As yet, there are no clear relationships defining the extent to which different types of earthquake modulate triggering mechanisms and larger-scale processes. Attempts have been made to relate the amplitudes of hydrologic changes to measures of seismic shaking, including seismic energy density (e), peak ground acceleration (PGA), peak ground velocity (PGV), volumetric strain, and dynamic stress [Elkhoury et al., 2006; Wang, 2007; Wang and Manga, 2010; Cox et al., 2015; Shi et al., 2015b]. At a single locality, the scale of responses tends to show a general correlation with earthquake magnitude and/or shaking amplitude, but when multiple sites are considered wide variations become evident. This suggests that local hydrogeological or structural conditions [Cox et al., 2012; Gulley et al., 2013; Shi et al., 2013, 2015b], and even anthropogenic effects and observer interference [Shi et al., 2015a], play important roles in controlling the amplitude and duration of responses observed. Seismic energy density (e), a parameter proportional to the dynamic strain associated with seismic waves, was proposed by Wang and Manga [2010] as a metric with which to discriminate the conditions under which different hydrological changes can be expected following earthquakes. In particular, they showed that increases in streamflow and liquefaction typically occur when seismic energy densities exceed 10⁻¹ J m⁻³, and in wells, more prolonged groundwater responses occur from 10⁻³ J m⁻³.

1.2 This Study

Our study takes advantage of the extensive groundwater monitoring infrastructure installed to ensure slope safety at a large hydroelectric power facility, the Clyde Dam in central Otago, New Zealand. Geoengineering undertaken throughout the Cromwell Gorge in conjunction with the dam's construction reduced groundwater levels to maintain slope stability above the impounded reservoir and monitoring records span more than two decades. We document and interpret hydrologic responses to multiple earthquakes recorded by multiple piezometers and underground weirs. Complementing the hydrological data are slope-movement data from extensometers; inclinometers; and survey marks, temperature, barometric, and operational data. In what is one of the most extensively and densely monitored long-duration field examples worldwide, albeit modified by anthropogenic activity, we document earthquake stimulation of a system with moderate- to low-permeability, fractured, compartmentalized hydrogeology. By focusing on this dense monitoring network, our study eliminates many of the intrinsic variables present in continent-wide investigations. Local (intrinsic) site effects are variably simplified and removed by normalizing response amplitude and duration. We use a damped harmonic oscillator model to characterize earthquake-induced hydrologic responses with regard to the system's ability to resist and recover from extrinsic perturbations. We argue that it is the ability of the hydrologic system to resist then recover from perturbations, which depends on spectral characteristics of shaking and not just the energy imposed on it, that affects the character of hydrological responses observed.

1.3 Study Area

Cromwell Gorge, in the central Otago region of the South Island, New Zealand (Figure 1) is the site of one of New Zealand's largest hydroelectric power generators, the 464 MW Clyde Dam. The gorge is 18 km long and bounded by pervasively foliated and fractured quartzofeldspathic schist interlayered with minor layers of metavolcanic greenschist [Turnbull, 1987; Turnbull et al., 2001]. Lake Dunstan (the reservoir to the Clyde Dam) is impounded behind the 60 m high dam, occupying the floor of the Cromwell Gorge and extending a further 16 km upstream.
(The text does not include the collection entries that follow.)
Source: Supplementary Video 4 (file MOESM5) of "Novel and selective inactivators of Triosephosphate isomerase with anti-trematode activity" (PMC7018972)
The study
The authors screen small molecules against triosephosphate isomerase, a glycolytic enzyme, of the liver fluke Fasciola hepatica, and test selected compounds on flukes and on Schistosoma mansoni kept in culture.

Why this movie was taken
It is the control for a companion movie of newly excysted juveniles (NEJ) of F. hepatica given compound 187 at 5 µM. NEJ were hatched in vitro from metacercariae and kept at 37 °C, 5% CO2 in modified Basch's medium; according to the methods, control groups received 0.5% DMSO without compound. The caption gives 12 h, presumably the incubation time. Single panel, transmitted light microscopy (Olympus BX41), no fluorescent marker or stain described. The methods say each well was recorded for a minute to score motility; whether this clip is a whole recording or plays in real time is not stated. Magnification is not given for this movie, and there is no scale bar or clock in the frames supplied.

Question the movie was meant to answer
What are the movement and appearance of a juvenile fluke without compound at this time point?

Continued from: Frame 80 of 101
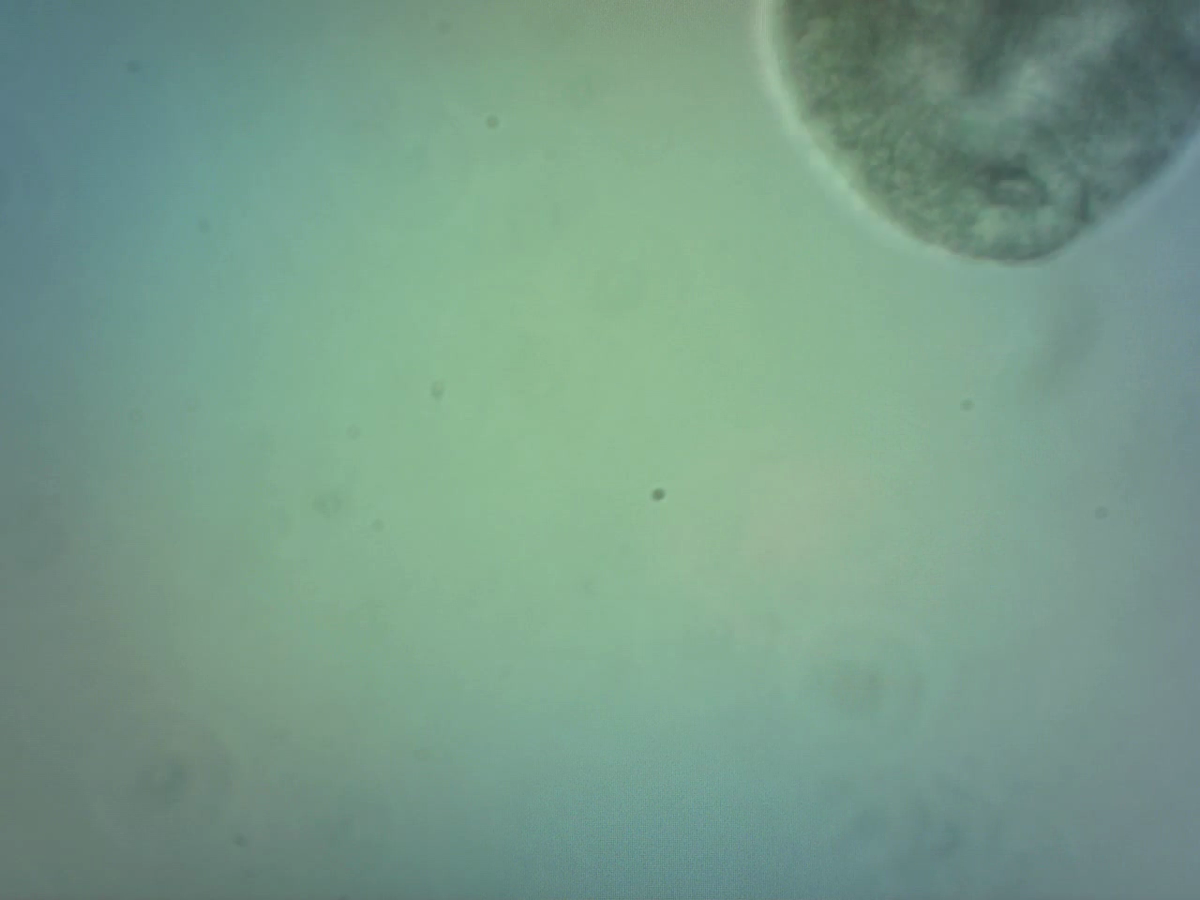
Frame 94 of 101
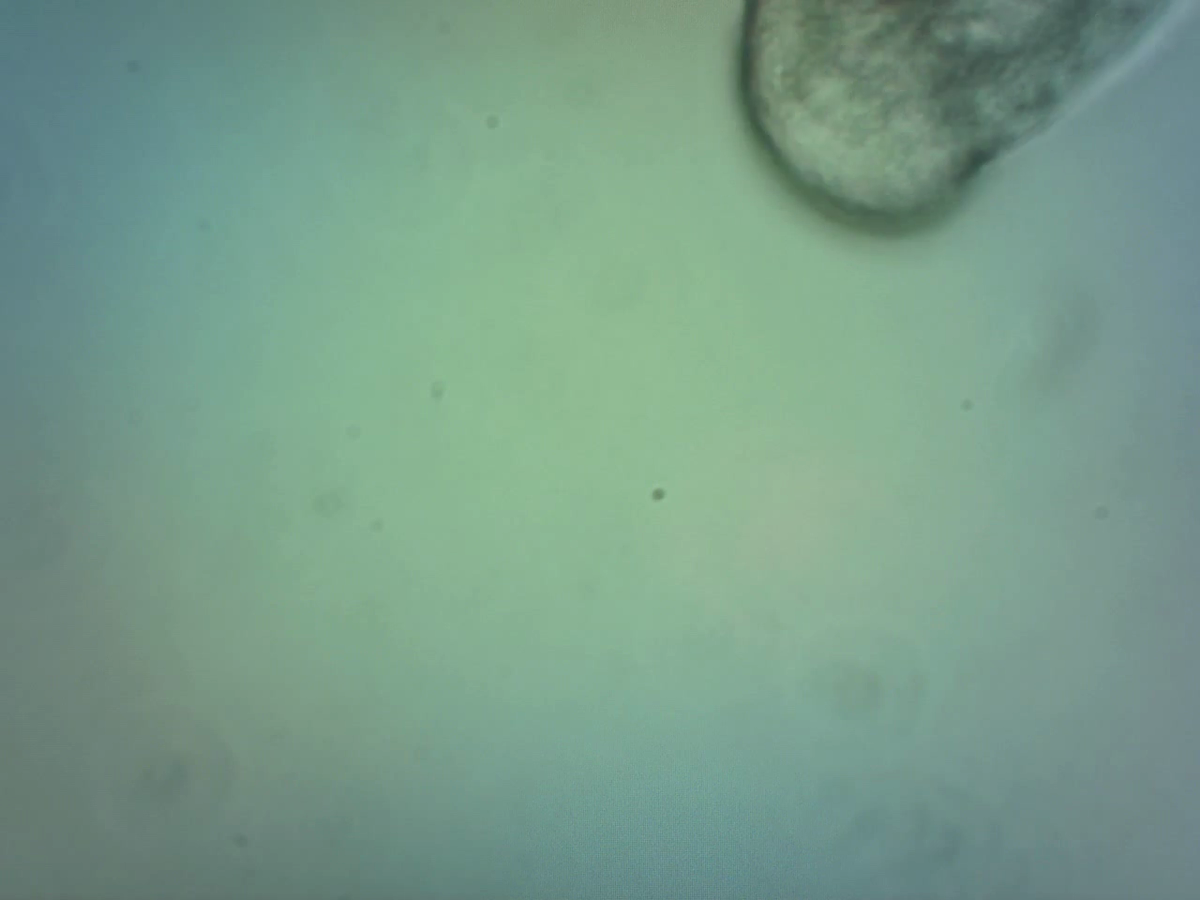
The juvenile finishes its fourth withdrawal and begins a fifth reach, so its muscles are still cycling. The head retreats past the stationary specks, with a brief halt, until only a shallow cap remains in view, the deepest withdrawal so far, as expected from longitudinal shortening, perhaps with pulling by the hidden body. It then edges forward, holds, slips back slightly and pushes out faster as a lopsided taper. The side notch I read as early tip tightening disappeared during the continued retreat, so it is weak evidence that the phases overlap.

No small knob is seen before this reach: the broad dome itself starts forward. Tip-first narrowing may therefore be usual rather than obligatory, although tilt could hide it. Advance then stalls as the tip rounds into a blunt lobe, spreading on one flank and notched on the other. Circular tone is probably easing at the tip, with local longitudinal shortening or constriction at the notch. The oral sucker remains a dark pit early in the retreat, then is lost as the margin turns dark and blurred, suggesting that the head has tilted, rolled or risen; the visible tegument remains continuous.

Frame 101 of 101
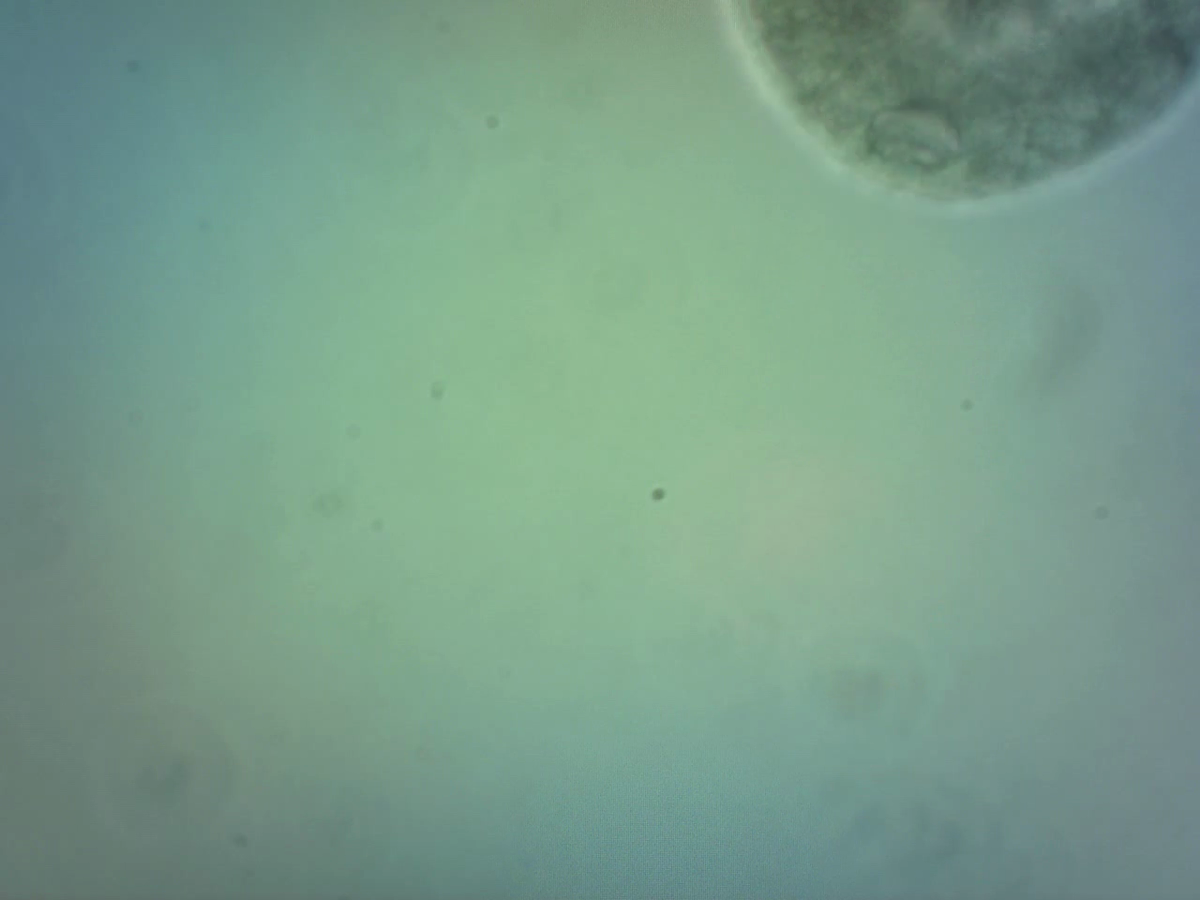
The juvenile completes its fifth reach and withdraws again, so its neuromuscular system is still cycling when the clip ends. The stall I described was only a pause: the forebody pushes out once more as a smooth column, but the length in view reaches only about three-fifths to three-quarters of that in earlier full reaches. Either this reach is weaker or the hidden body sits farther back. The tip then draws back slightly and holds nearly still while the head widens into a dome, before retreating in growing steps as the flanks spread. This again fits circular fibres yielding first and longitudinal shortening following, perhaps with pulling by the hidden body. A crosswise furrow appears behind the tip as broadening begins, probably body wall folding under local shortening, and then smooths out.

The oral sucker reappears as a dark oval, turns into a pale, rimmed circle and then flattens. Its own muscle may contribute, but the head also moves through focus.

Without compound, this worm therefore reaches, steers and withdraws repeatedly, with its visible tegument unbroken. One forebody cannot show whole-body travel or how much of the ATP comes from glycolysis.

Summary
A juvenile fluke has no rigid skeleton, so its body-wall muscles work against nearly incompressible tissue: circular fibres narrow and lengthen it, and longitudinal fibres shorten and widen it. Those muscle roles come from fluke biology; the movie shows only the shape changes. Times are frame numbers, because the clip has no clock, and about one frame in five repeats its neighbour wholly or partly, so one-frame pauses mean nothing.

The forebody starts extended (frame 1), withdraws into a bulb by about frame 10, then makes five reaches, farthest out around frames 20, 38, 54–59, 75 and 95. Each ends in withdrawal, the last still under way when the clip stops. The tip usually tightens before the forebody pushes out, and the head broadens before it retreats fast. The third and fourth reaches include clear sideways bends (54–58; 73), so the two flanks probably contract separately. The oral sucker changes outline throughout (24, 49, 62, 76, 101), through its own muscle, surrounding tissue, tilt or focus. The visible tegument stays continuous.

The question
Without compound, this juvenile moves vigorously: it extends, steers and withdraws its forebody repeatedly. The fifth reach is the shortest, showing about three-fifths to three-quarters of the earlier full reaches' length, but one short reach is not evidence of decline. Its visible tegument is smooth or finely rough, without blebs or peeling, and its tissue is granular. In the companion clip of a juvenile given compound 187, no comparable reach is visible, though that is one different worm. The movie answers the question partly. Frames 1, 24, 47, 76 and 101 show the alternation between long and retracted forms, and frames 24 and 76 show the surface and oral sucker best. The hind body and ventral sucker are never seen, so crawling and whole-body condition remain unknown. One worm, with uncertain playback speed, cannot give a motility rate, or show that glycolysis powers the movement.

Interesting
First, reaches recur about every 16–21 frames, and most begin with tip narrowing. This could reflect a rhythmic motor circuit that starts at the head. I am fairly sure of the repetition, but not of the circuit, and the fifth reach lacked a visible knob. Timed whole-body recordings of many worms, with and without blockers of neuromuscular signalling, would test it.

Second, the head bends during reaches. The worm may be sampling directions, but the bends could equally be undirected. I am confident of the bending and unsure of its purpose. Offering a gradient of host-derived cues and comparing bend directions would test this.

Third, the sucker folds or shrinks as the tip tightens at the start of a reach (33, 50–52, 68–71), but withdrawal does not close it consistently: it narrows in some withdrawals (42–44, 77–80), stays wide in others (25, 62) and opens again in the retracted head (48–49). A link between sucker muscle and the start of a reach is possible, but tilt and focus could mimic it, so my confidence is low to moderate. Fast volumetric imaging, with worms on a surface they can grip, would separate these.

Seventeen large schist landslides (Figure 1) were mapped along the length of the gorge by Turnbull [1987]. These were studied further and progressively engineered during the dam construction (1976–1988), reservoir filling (1992–1993) and operational phases (1993 onward) to assess and mitigate movement [Beetham and Fergusson, 1990; Gillon and Hancox, 1991; Macfarlane et al., 1991; Thomson, 1993]. Initially classified as “slow-creep” (2–5 mm yr⁻¹) landslides, geoengineering now controls and has all but halted their movement. A 16 km network of underground tunnels (Figures 1 and 2) with radially drilled drainage holes, penetrates the lower sections of the landslides and in situ schist beneath basal shear zones, close to present-day lake level (195 ± 1 m above sea level (asl)). The tunnels and drainage network artificially depress groundwater levels, lowering the potentiometric surface by more than 100 m in some areas, reducing pressures at the basal (and internal) shear zones and thereby stabilizing the slopes. Ongoing monitoring is carried out to ensure safety, using some 3500 instruments installed throughout the gorge, mostly concentrated on the lower landslide sections. Although small accelerations have been recorded locally by extensometers and inclinometers in response to prolonged heavy rainfall, none appear to exhibit acceleration due to earthquakes or earthquake-induced hydrological responses (see supporting information). To our knowledge, there has been no significant landslide activity as a direct result of distal earthquake-induced changes that has required any operational mitigation.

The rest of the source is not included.